**Goal of the exercise:**
Could you please write out each line of the records exactly, minus the pictures?

=== Section Start ===

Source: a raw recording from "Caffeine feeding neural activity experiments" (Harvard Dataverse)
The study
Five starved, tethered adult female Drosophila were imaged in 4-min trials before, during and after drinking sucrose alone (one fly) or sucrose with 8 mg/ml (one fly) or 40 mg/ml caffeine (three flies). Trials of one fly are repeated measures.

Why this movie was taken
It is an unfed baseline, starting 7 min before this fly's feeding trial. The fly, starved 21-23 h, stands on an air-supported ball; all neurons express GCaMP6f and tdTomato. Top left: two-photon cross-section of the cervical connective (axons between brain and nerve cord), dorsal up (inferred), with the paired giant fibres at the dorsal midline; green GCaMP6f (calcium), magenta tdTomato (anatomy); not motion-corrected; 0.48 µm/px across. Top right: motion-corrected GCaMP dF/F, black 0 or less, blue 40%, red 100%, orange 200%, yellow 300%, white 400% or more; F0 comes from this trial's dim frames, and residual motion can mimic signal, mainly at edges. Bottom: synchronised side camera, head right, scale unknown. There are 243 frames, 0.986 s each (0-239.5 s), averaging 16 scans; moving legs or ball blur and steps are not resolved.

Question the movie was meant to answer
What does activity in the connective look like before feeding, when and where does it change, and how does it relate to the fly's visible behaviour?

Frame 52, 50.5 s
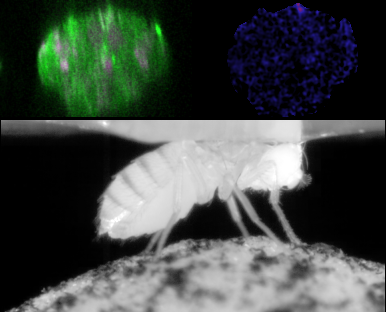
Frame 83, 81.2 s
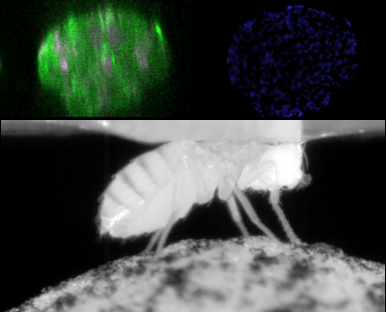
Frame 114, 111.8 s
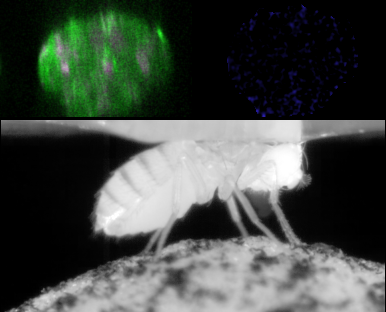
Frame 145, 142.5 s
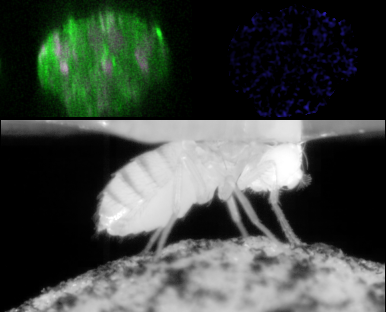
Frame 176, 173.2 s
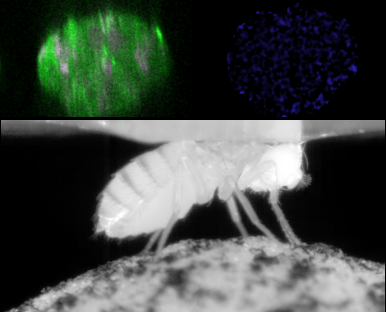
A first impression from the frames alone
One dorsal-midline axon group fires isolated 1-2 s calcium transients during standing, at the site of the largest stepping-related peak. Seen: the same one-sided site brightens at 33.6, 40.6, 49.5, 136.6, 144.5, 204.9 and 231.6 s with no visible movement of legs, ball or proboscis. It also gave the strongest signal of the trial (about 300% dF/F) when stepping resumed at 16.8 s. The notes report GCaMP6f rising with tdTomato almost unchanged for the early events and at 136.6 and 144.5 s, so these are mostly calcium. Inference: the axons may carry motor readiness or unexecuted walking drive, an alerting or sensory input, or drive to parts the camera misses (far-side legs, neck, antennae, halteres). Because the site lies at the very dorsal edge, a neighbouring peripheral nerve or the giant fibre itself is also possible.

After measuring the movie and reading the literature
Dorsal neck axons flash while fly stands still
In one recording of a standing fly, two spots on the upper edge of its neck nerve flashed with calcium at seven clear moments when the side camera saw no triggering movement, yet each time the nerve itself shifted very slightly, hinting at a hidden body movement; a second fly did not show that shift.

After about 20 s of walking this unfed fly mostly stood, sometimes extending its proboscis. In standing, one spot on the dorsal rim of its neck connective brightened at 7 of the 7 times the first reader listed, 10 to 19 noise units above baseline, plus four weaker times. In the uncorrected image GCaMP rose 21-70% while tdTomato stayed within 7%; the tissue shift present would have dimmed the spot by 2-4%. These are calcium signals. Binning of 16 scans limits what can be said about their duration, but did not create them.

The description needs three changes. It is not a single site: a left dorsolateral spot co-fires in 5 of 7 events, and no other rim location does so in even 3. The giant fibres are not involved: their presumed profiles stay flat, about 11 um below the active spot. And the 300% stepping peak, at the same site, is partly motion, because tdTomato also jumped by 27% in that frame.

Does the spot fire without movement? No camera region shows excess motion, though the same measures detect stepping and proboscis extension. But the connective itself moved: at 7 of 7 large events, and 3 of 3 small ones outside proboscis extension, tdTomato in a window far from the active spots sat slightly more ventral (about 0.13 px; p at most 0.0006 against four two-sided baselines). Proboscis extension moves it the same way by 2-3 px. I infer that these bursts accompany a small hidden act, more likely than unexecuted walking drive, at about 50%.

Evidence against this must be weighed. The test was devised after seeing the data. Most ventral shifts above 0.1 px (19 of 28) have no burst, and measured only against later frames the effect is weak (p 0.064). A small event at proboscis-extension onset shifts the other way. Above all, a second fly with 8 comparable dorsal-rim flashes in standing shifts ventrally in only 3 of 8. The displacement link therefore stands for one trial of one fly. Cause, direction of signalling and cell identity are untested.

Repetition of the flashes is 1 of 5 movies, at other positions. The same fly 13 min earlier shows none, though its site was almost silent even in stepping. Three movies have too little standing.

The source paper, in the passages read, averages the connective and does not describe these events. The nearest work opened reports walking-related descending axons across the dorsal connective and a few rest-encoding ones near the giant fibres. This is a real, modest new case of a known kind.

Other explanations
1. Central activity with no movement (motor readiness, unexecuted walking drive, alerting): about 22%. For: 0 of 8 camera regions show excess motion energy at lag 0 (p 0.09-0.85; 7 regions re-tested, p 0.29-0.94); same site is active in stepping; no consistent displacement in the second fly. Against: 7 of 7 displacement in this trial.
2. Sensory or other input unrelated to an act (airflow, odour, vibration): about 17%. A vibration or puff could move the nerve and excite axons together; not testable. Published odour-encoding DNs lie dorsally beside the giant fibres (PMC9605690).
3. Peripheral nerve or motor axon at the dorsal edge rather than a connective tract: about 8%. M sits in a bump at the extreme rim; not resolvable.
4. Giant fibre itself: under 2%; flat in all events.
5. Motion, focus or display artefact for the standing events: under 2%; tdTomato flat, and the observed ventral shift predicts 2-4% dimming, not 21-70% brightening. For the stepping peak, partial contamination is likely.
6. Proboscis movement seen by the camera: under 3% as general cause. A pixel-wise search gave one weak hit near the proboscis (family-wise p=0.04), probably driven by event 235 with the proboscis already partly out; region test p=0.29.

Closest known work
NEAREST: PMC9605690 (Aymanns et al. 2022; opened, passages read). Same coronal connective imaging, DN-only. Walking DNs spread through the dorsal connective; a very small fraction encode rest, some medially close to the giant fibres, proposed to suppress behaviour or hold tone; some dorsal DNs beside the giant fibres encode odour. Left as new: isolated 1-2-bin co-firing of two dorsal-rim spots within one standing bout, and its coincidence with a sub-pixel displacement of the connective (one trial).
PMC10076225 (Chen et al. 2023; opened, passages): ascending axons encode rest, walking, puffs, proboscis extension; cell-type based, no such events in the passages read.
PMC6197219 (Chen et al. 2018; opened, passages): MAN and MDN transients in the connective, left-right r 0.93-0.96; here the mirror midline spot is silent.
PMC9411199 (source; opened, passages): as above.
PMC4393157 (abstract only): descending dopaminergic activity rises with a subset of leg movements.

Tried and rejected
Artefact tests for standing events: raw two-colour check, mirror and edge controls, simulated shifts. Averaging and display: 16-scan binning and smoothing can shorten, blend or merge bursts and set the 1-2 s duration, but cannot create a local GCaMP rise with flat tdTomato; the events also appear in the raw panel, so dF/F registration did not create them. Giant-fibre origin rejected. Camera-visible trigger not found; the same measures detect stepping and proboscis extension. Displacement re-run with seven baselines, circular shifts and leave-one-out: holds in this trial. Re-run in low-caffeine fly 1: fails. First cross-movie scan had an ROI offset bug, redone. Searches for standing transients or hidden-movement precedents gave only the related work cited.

=== Section End ===

**Exercise result:**
Source: a raw recording from "Caffeine feeding neural activity experiments" (Harvard Dataverse)
The study
Five starved, tethered adult female Drosophila were imaged in 4-min trials before, during and after drinking sucrose alone (one fly) or sucrose with 8 mg/ml (one fly) or 40 mg/ml caffeine (three flies). Trials of one fly are repeated measures.

Why this movie was taken
It is an unfed baseline, starting 7 min before this fly's feeding trial. The fly, starved 21-23 h, stands on an air-supported ball; all neurons express GCaMP6f and tdTomato. Top left: two-photon cross-section of the cervical connective (axons between brain and nerve cord), dorsal up (inferred), with the paired giant fibres at the dorsal midline; green GCaMP6f (calcium), magenta tdTomato (anatomy); not motion-corrected; 0.48 µm/px across. Top right: motion-corrected GCaMP dF/F, black 0 or less, blue 40%, red 100%, orange 200%, yellow 300%, white 400% or more; F0 comes from this trial's dim frames, and residual motion can mimic signal, mainly at edges. Bottom: synchronised side camera, head right, scale unknown. There are 243 frames, 0.986 s each (0-239.5 s), averaging 16 scans; moving legs or ball blur and steps are not resolved.

Question the movie was meant to answer
What does activity in the connective look like before feeding, when and where does it change, and how does it relate to the fly's visible behaviour?

Frame 52, 50.5 s
Frame 83, 81.2 s
Frame 114, 111.8 s
Frame 145, 142.5 s
Frame 176, 173.2 s
A first impression from the frames alone
One dorsal-midline axon group fires isolated 1-2 s calcium transients during standing, at the site of the largest stepping-related peak. Seen: the same one-sided site brightens at 33.6, 40.6, 49.5, 136.6, 144.5, 204.9 and 231.6 s with no visible movement of legs, ball or proboscis. It also gave the strongest signal of the trial (about 300% dF/F) when stepping resumed at 16.8 s. The notes report GCaMP6f rising with tdTomato almost unchanged for the early events and at 136.6 and 144.5 s, so these are mostly calcium. Inference: the axons may carry motor readiness or unexecuted walking drive, an alerting or sensory input, or drive to parts the camera misses (far-side legs, neck, antennae, halteres). Because the site lies at the very dorsal edge, a neighbouring peripheral nerve or the giant fibre itself is also possible.

After measuring the movie and reading the literature
Dorsal neck axons flash while fly stands still
In one recording of a standing fly, two spots on the upper edge of its neck nerve flashed with calcium at seven clear moments when the side camera saw no triggering movement, yet each time the nerve itself shifted very slightly, hinting at a hidden body movement; a second fly did not show that shift.

After about 20 s of walking this unfed fly mostly stood, sometimes extending its proboscis. In standing, one spot on the dorsal rim of its neck connective brightened at 7 of the 7 times the first reader listed, 10 to 19 noise units above baseline, plus four weaker times. In the uncorrected image GCaMP rose 21-70% while tdTomato stayed within 7%; the tissue shift present would have dimmed the spot by 2-4%. These are calcium signals. Binning of 16 scans limits what can be said about their duration, but did not create them.

The description needs three changes. It is not a single site: a left dorsolateral spot co-fires in 5 of 7 events, and no other rim location does so in even 3. The giant fibres are not involved: their presumed profiles stay flat, about 11 um below the active spot. And the 300% stepping peak, at the same site, is partly motion, because tdTomato also jumped by 27% in that frame.

Does the spot fire without movement? No camera region shows excess motion, though the same measures detect stepping and proboscis extension. But the connective itself moved: at 7 of 7 large events, and 3 of 3 small ones outside proboscis extension, tdTomato in a window far from the active spots sat slightly more ventral (about 0.13 px; p at most 0.0006 against four two-sided baselines). Proboscis extension moves it the same way by 2-3 px. I infer that these bursts accompany a small hidden act, more likely than unexecuted walking drive, at about 50%.

Evidence against this must be weighed. The test was devised after seeing the data. Most ventral shifts above 0.1 px (19 of 28) have no burst, and measured only against later frames the effect is weak (p 0.064). A small event at proboscis-extension onset shifts the other way. Above all, a second fly with 8 comparable dorsal-rim flashes in standing shifts ventrally in only 3 of 8. The displacement link therefore stands for one trial of one fly. Cause, direction of signalling and cell identity are untested.

Repetition of the flashes is 1 of 5 movies, at other positions. The same fly 13 min earlier shows none, though its site was almost silent even in stepping. Three movies have too little standing.

The source paper, in the passages read, averages the connective and does not describe these events. The nearest work opened reports walking-related descending axons across the dorsal connective and a few rest-encoding ones near the giant fibres. This is a real, modest new case of a known kind.

Other explanations
1. Central activity with no movement (motor readiness, unexecuted walking drive, alerting): about 22%. For: 0 of 8 camera regions show excess motion energy at lag 0 (p 0.09-0.85; 7 regions re-tested, p 0.29-0.94); same site is active in stepping; no consistent displacement in the second fly. Against: 7 of 7 displacement in this trial.
2. Sensory or other input unrelated to an act (airflow, odour, vibration): about 17%. A vibration or puff could move the nerve and excite axons together; not testable. Published odour-encoding DNs lie dorsally beside the giant fibres (PMC9605690).
3. Peripheral nerve or motor axon at the dorsal edge rather than a connective tract: about 8%. M sits in a bump at the extreme rim; not resolvable.
4. Giant fibre itself: under 2%; flat in all events.
5. Motion, focus or display artefact for the standing events: under 2%; tdTomato flat, and the observed ventral shift predicts 2-4% dimming, not 21-70% brightening. For the stepping peak, partial contamination is likely.
6. Proboscis movement seen by the camera: under 3% as general cause. A pixel-wise search gave one weak hit near the proboscis (family-wise p=0.04), probably driven by event 235 with the proboscis already partly out; region test p=0.29.

Closest known work
NEAREST: PMC9605690 (Aymanns et al. 2022; opened, passages read). Same coronal connective imaging, DN-only. Walking DNs spread through the dorsal connective; a very small fraction encode rest, some medially close to the giant fibres, proposed to suppress behaviour or hold tone; some dorsal DNs beside the giant fibres encode odour. Left as new: isolated 1-2-bin co-firing of two dorsal-rim spots within one standing bout, and its coincidence with a sub-pixel displacement of the connective (one trial).
PMC10076225 (Chen et al. 2023; opened, passages): ascending axons encode rest, walking, puffs, proboscis extension; cell-type based, no such events in the passages read.
PMC6197219 (Chen et al. 2018; opened, passages): MAN and MDN transients in the connective, left-right r 0.93-0.96; here the mirror midline spot is silent.
PMC9411199 (source; opened, passages): as above.
PMC4393157 (abstract only): descending dopaminergic activity rises with a subset of leg movements.

Tried and rejected
Artefact tests for standing events: raw two-colour check, mirror and edge controls, simulated shifts. Averaging and display: 16-scan binning and smoothing can shorten, blend or merge bursts and set the 1-2 s duration, but cannot create a local GCaMP rise with flat tdTomato; the events also appear in the raw panel, so dF/F registration did not create them. Giant-fibre origin rejected. Camera-visible trigger not found; the same measures detect stepping and proboscis extension. Displacement re-run with seven baselines, circular shifts and leave-one-out: holds in this trial. Re-run in low-caffeine fly 1: fails. First cross-movie scan had an ROI offset bug, redone. Searches for standing transients or hidden-movement precedents gave only the related work cited.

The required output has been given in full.